For Nengo, you can run the simulation in an infinite loop by using the sim.step() function, like so:

with nengo.Simulator(model) as sim:
    while <stopping_condition>:
        sim.step()

I’m not sure what you are trying to ask here… What do you mean by “time dimension”? In Nengo, the time data is determined by the dt of the simulation and by how many timesteps was taking during the simulation. By default, Nengo simulations are created with a dt=0.001 (1ms).

SebVol · July 2, 2022, 7:24am

Thanks @xchoo, I managed to get something working! However my plots aren’t as smooth as yours.

For Nengo, you can run the simulation in an infinite loop by using the sim.step() function, like so

Yes that basically answers my question, I thought I need to introduce a new dimension for time manually.
The only thing I didn’t find is, is there an optimal way to determine the timing of the synapse with respect to the stimulus.
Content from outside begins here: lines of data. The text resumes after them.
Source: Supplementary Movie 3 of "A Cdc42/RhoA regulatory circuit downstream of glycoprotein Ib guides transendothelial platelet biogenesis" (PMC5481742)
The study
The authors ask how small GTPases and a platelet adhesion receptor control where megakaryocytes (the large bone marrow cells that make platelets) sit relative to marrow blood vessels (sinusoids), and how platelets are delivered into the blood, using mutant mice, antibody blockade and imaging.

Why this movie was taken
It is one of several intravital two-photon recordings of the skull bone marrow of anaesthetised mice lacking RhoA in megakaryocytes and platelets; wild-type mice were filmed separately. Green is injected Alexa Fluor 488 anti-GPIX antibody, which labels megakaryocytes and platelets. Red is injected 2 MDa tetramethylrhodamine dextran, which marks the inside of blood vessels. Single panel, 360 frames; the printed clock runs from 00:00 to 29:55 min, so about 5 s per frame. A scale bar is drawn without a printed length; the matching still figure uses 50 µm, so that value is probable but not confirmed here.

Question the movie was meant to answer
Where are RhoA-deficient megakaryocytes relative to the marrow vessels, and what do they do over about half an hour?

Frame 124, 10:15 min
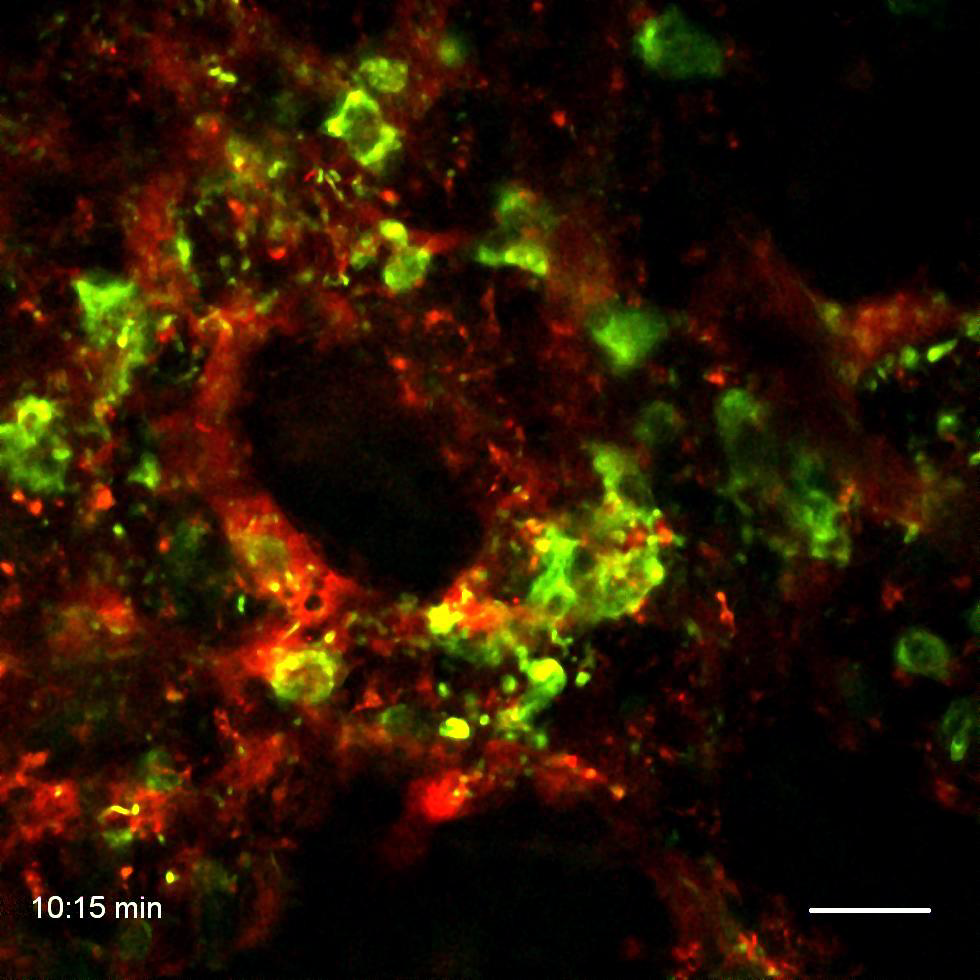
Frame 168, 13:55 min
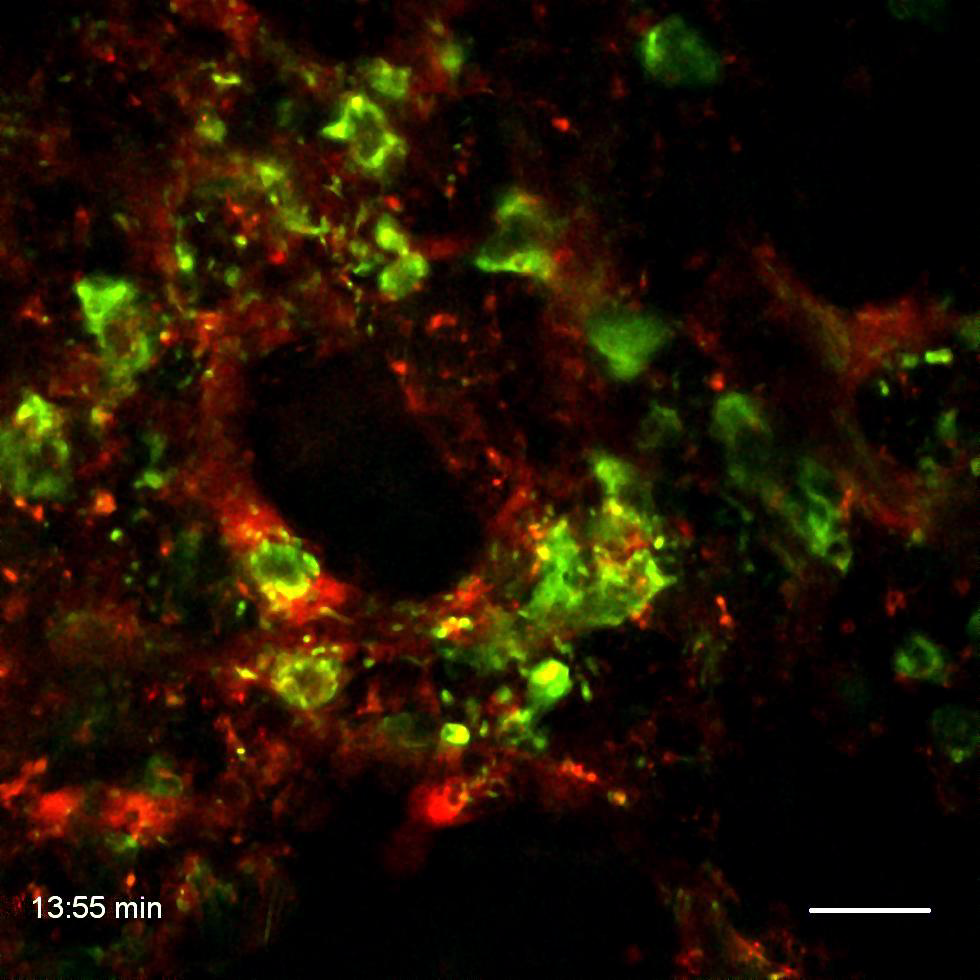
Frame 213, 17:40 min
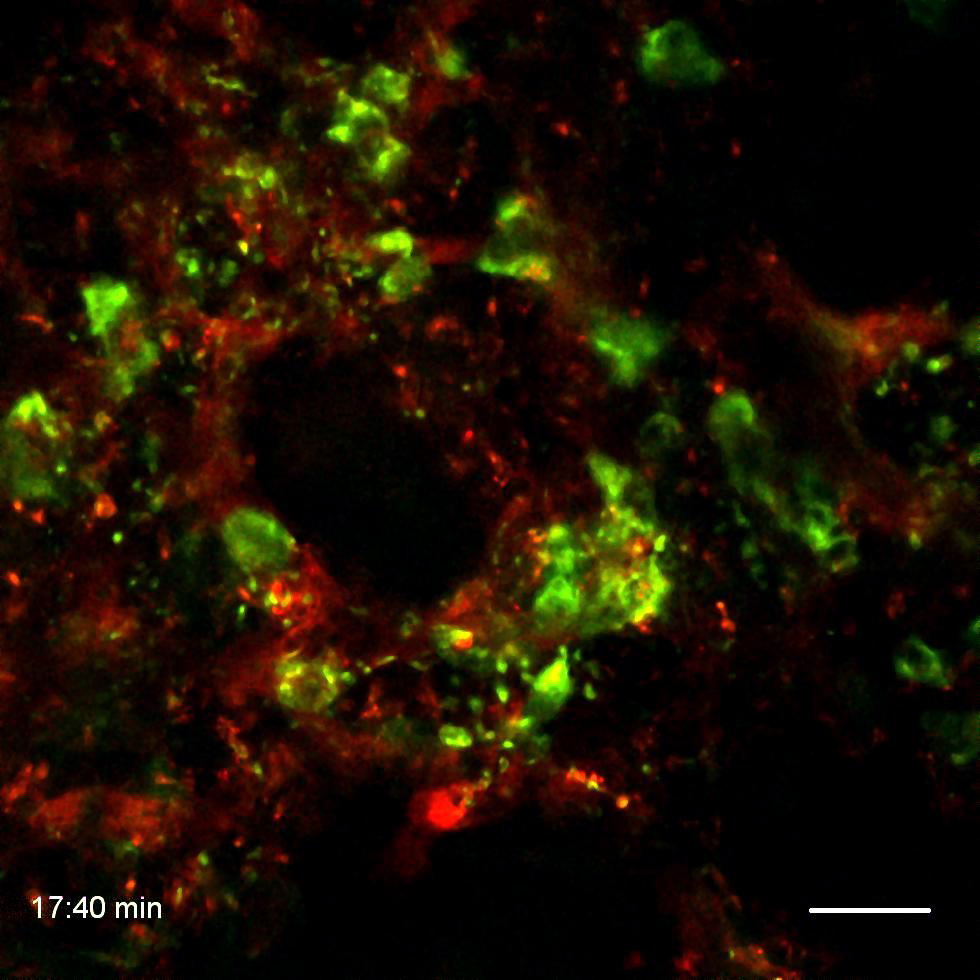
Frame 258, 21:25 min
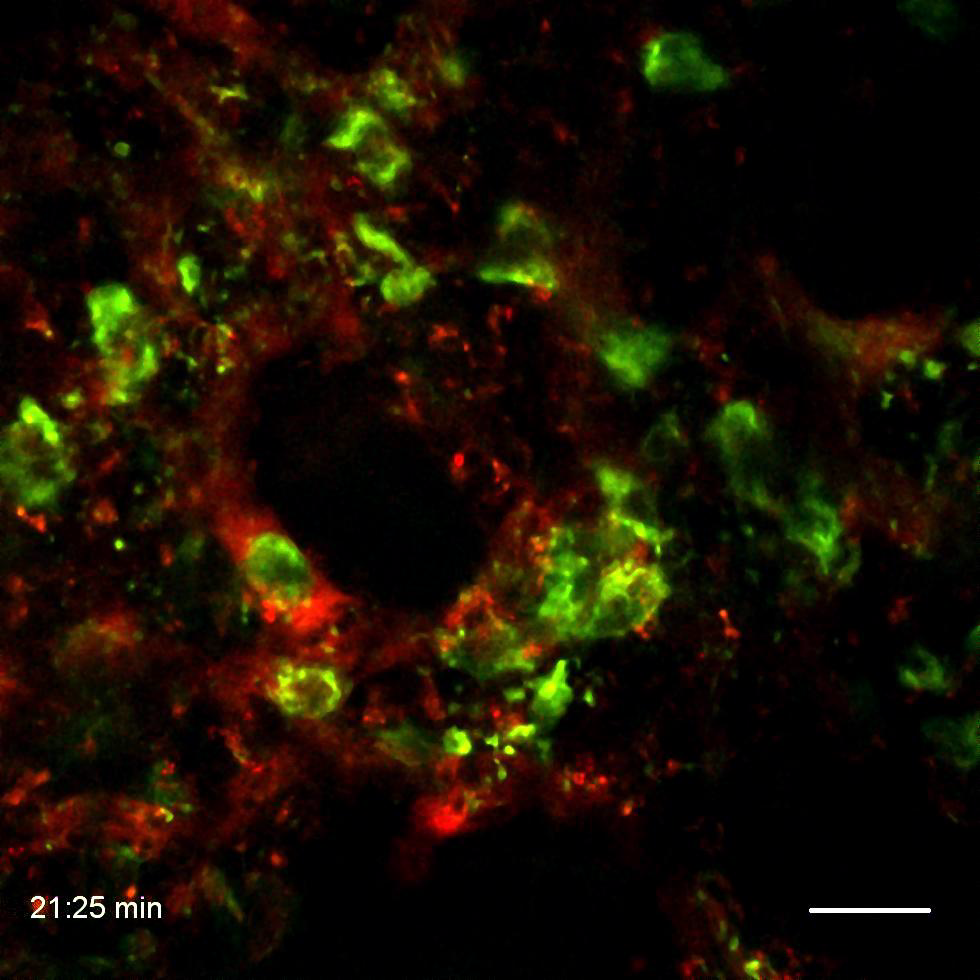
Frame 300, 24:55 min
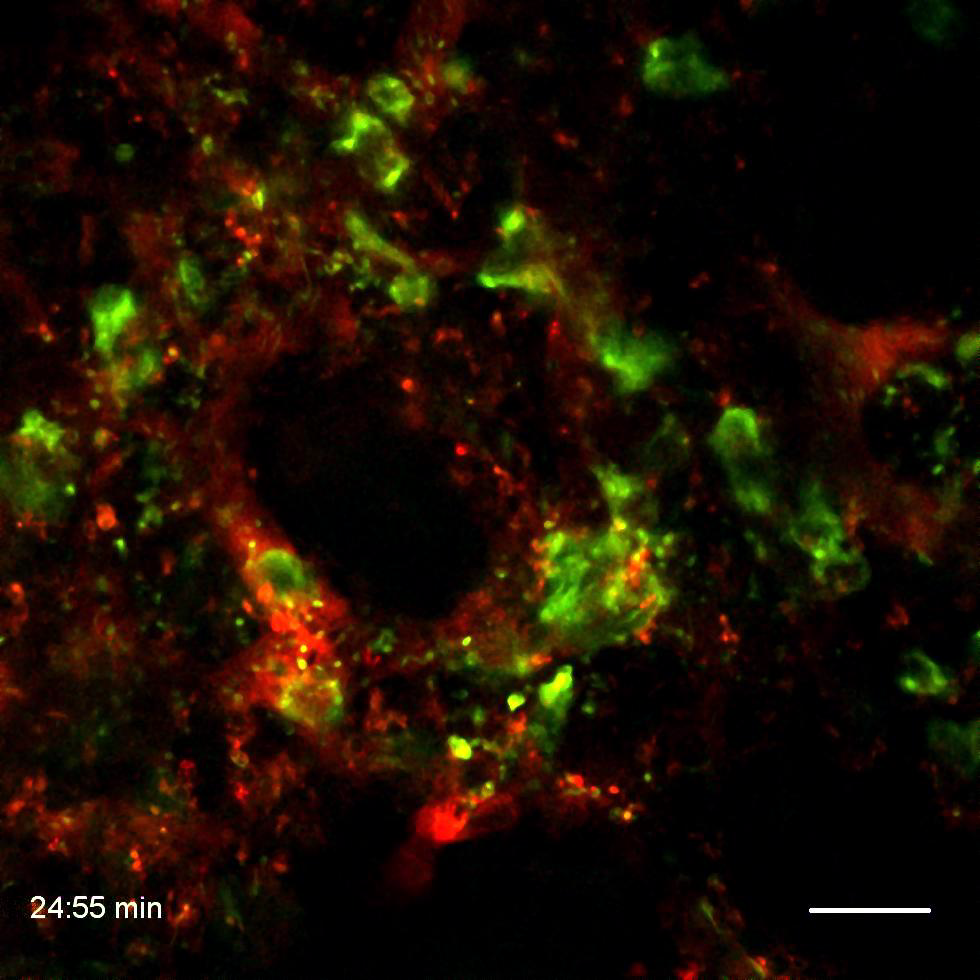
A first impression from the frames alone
A whole megakaryocyte rocks back and forth along a plasma-filled channel, then lodges without being swept away. Seen: a megakaryocyte-sized GPIX-positive cell appears in place, shifts toward its neighbour by about 13:15, moves away until about 19:00, returns within about a minute after 20:25, then stays. The neighbour keeps its position and dextran borders both ends. Known: marrow megakaryocytes are normally almost sessile, and free flow would remove a cell in seconds. Inference: the cell is loosely held in the lumen, by wedging or adhesion, and rocked by reversing pressure. RhoA-deficient cells may enter a vessel yet fail to detach or squeeze onward. Active crawling is an alternative.

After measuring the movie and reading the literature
One megakaryocyte shifts back and forth in marrow vessel
In one mouse bone marrow movie, one large platelet-forming cell lacking RhoA shifted about 20 µm along a blood channel and back while its neighbours stayed nearly still, so a cell the authors describe as stuck inside the vessel can move without washing away; what moves it is untested.

The first reader saw a megakaryocyte shift along a blood-filled marrow channel, come back and stay. For one cell and one event, the pixels bear this out. What drives it could not be tested: the movie has no vessel-wall label, no depth stack and no readable flow direction.

A GPIX-positive body fades into view at frames 117-125 in a dextran-filled pocket crossed by platelets. Against four landmarks it moves 4 µm toward its neighbour by 13:25, 19 µm the other way by 18:35, and returns about 10 µm in the minute after 20:25. It then stays within 3.5 µm to the end. An automatic tracker picked the same cell unprompted and read 21.9 µm; the other 11 spots in the field read at most 6.6 µm. A track started off its centre under-reads it, at 5-7 µm, and two megakaryocytes at the top drift by up to 7 µm, so the size is approximate. The path is continuous and cross-section is steady, which argues against splicing or focus. The return begins just after a discontinuity at frame 246, but the cell is still at the far end then and glides back.

Platelets in the pocket change place every frame, so its remaining suggests attachment or wedging; this is inference. Reversing pressure and active movement both remain open. 'Whole' is inferred too: the body appears in place and, in Movie 4, curves past the channel margin before its green area triples. It may still be entering, be a large protrusion, or have changed depth.

Movie 4 most likely shows the same cell later, still for about 28 minutes, then moving about 45 µm one way. So 'lodges' is temporary, and no independent case was found. In wild-type Movie 1, 13 of 14 spots stayed within 5.8 µm and one unidentified spot read 10.4; in mutant Movie 2, 10 of 12 stayed within 3.4 and two were lost. This is no genotype test.

The paper already reports whole RhoA-null megakaryocytes adhering in the lumen for up to 30 minutes, and Fig. 3f shows what appears to be this cell at two positions; Supplementary Fig. 6 counts such cells without movement. Protrusions that extend and retract in sinusoids are published (PMC6211653), as are wobbling megakaryocytes (PMC5527048). What is left is one measured example of a supposedly adherent cell that moves.

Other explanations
Whole cell or not:
(d) Protrusion of an out-of-plane parent that extends and retracts, about 25%. For: fades in, in place; grows later; known behaviour (PMC6211653). Against: rounded body with a dim nucleus-like centre, size of neighbouring MKs.
(e) Extravascular MK pressed beside the lumen, about 12%. Against: dextran around it; Fig. 3f outlines it inside the vessel. No endothelial label.
(c) Apparent motion from drift, tilt or focus, about 8%. Against: near-still neighbour, steady area, continuous kymograph. For: single plane, and some MKs at the top drift by up to 7 µm.
Drivers, within the main reading, neither tested:
(a) Passive rocking by reversing pressure (first reader). For: return starts within about 20 s of the f246 disturbance. Against: no reversal seen; platelets turn over in both positions; f246 may be only a stage or focus correction.
(b) Crawling or contraction. For: 4-10 µm/min, elongation, trailing beads. Against: RhoA-null cells should contract less (general knowledge). I cannot rank (a) and (b).

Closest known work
PMC5481742 (source; passages, Fig. 3 and Supplementary Fig. 6 opened): nearest. Same cell, reported as a whole MK adherent in the sinusoid. Left as new: that it moves about 20 µm along the lumen and back, 1 cell.
PMC6211653 (passages opened): nearest from others. MKs enter sinusoids as large protrusions; two intraluminal extensions protrude and retract over 20 min without coordination, which the authors take to mean flow alone is not responsible; EM shows an MK mostly in the lumen with a small part still in marrow. Same kind of motion; differs in being extensions of marrow-resident MKs and not RhoA mutants.
PMC5527048 (passages opened): skull MKs sessile, median 0.38 µm/min, 'wobbling' or shifting centre of mass during proplatelet formation. Here 4-10 µm/min in a lumen; frame intervals differ.
PMC12507435 (abstract only): matrix cage anchors MKs; not this motion.

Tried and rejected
Drift or splice: not the explanation. Two cells swapping in depth: kymograph continuous. First automatic run discarded: it started off-centre on the cell, read 5.0 µm, and counted it as a landmark; rerun with positive control in a check. Flow direction or reversal: not readable at 5 s per frame. Flow blockage: upstream dextran falls, but so does whole-field red (49 to 18), and the pocket flicker drop after return (30 to 15) may come from the cell overlapping the ROI; no claim. Movie 4 segmentation sometimes jumps away (about -54 to -61 µm); ignored, so its 45 µm is approximate. A check failed for memory, redone in a check.

For example, if I present the stimulus in my simulation for 0.1s, my synapse value should always equal one hundredth of the stimulus presentation, or similar.

xchoo · July 11, 2022, 2:13am

It looks like your network is working, it’s just that it hasn’t been training for long enough to see the effects of the training. Keep in mind that I trained my network for 200s, whereas the plot you posted seem to only be for 4 seconds. Also keep in mind that in my network, I inhibit the learning process after the 200s training period (see my post above). This has the effect of the learning rule not causing the input to “spike” as it adjusts the output to match the input.

If you are using the default synapse (which is the exponential synapse), the rough rule of thumb is that in \tau_{syn} seconds, a step input will rise from it’s original value to about 2/3rds of the final step value. As an example, if your synapse has a \tau = 0.005s, and you feed in a step input from 0 to 1, then in 0.005s, the output of the synapse will be roughly 0.66 (0.632 to be precise, see here). To be on the safe side, then, the stimulus you present to the network should stay constant for at least 3\tau_{syn}. Of course, this is for a 1 layer network, you may want to add additional time for networks with multiple layers to ensure there is enough time for the information to propagate throughout the entire network.

SebVol · July 20, 2022, 7:36am

Hey @xchoo,

thanks a lot! I toyed around with different representation lengths of the stimulus and everything is working now (also if the error signal is inhibited).

Thanks again for the tips!

xchoo · August 11, 2022, 3:36am

Here’s my code if you want to compare:
test_learn_matrix.py (2.8 KB)

SebVol · August 11, 2022, 8:19am

Thank you for the code; the error as function and node is a nice idea; it makes my code run a little quicker.
Previously, I used a neuron ensemble.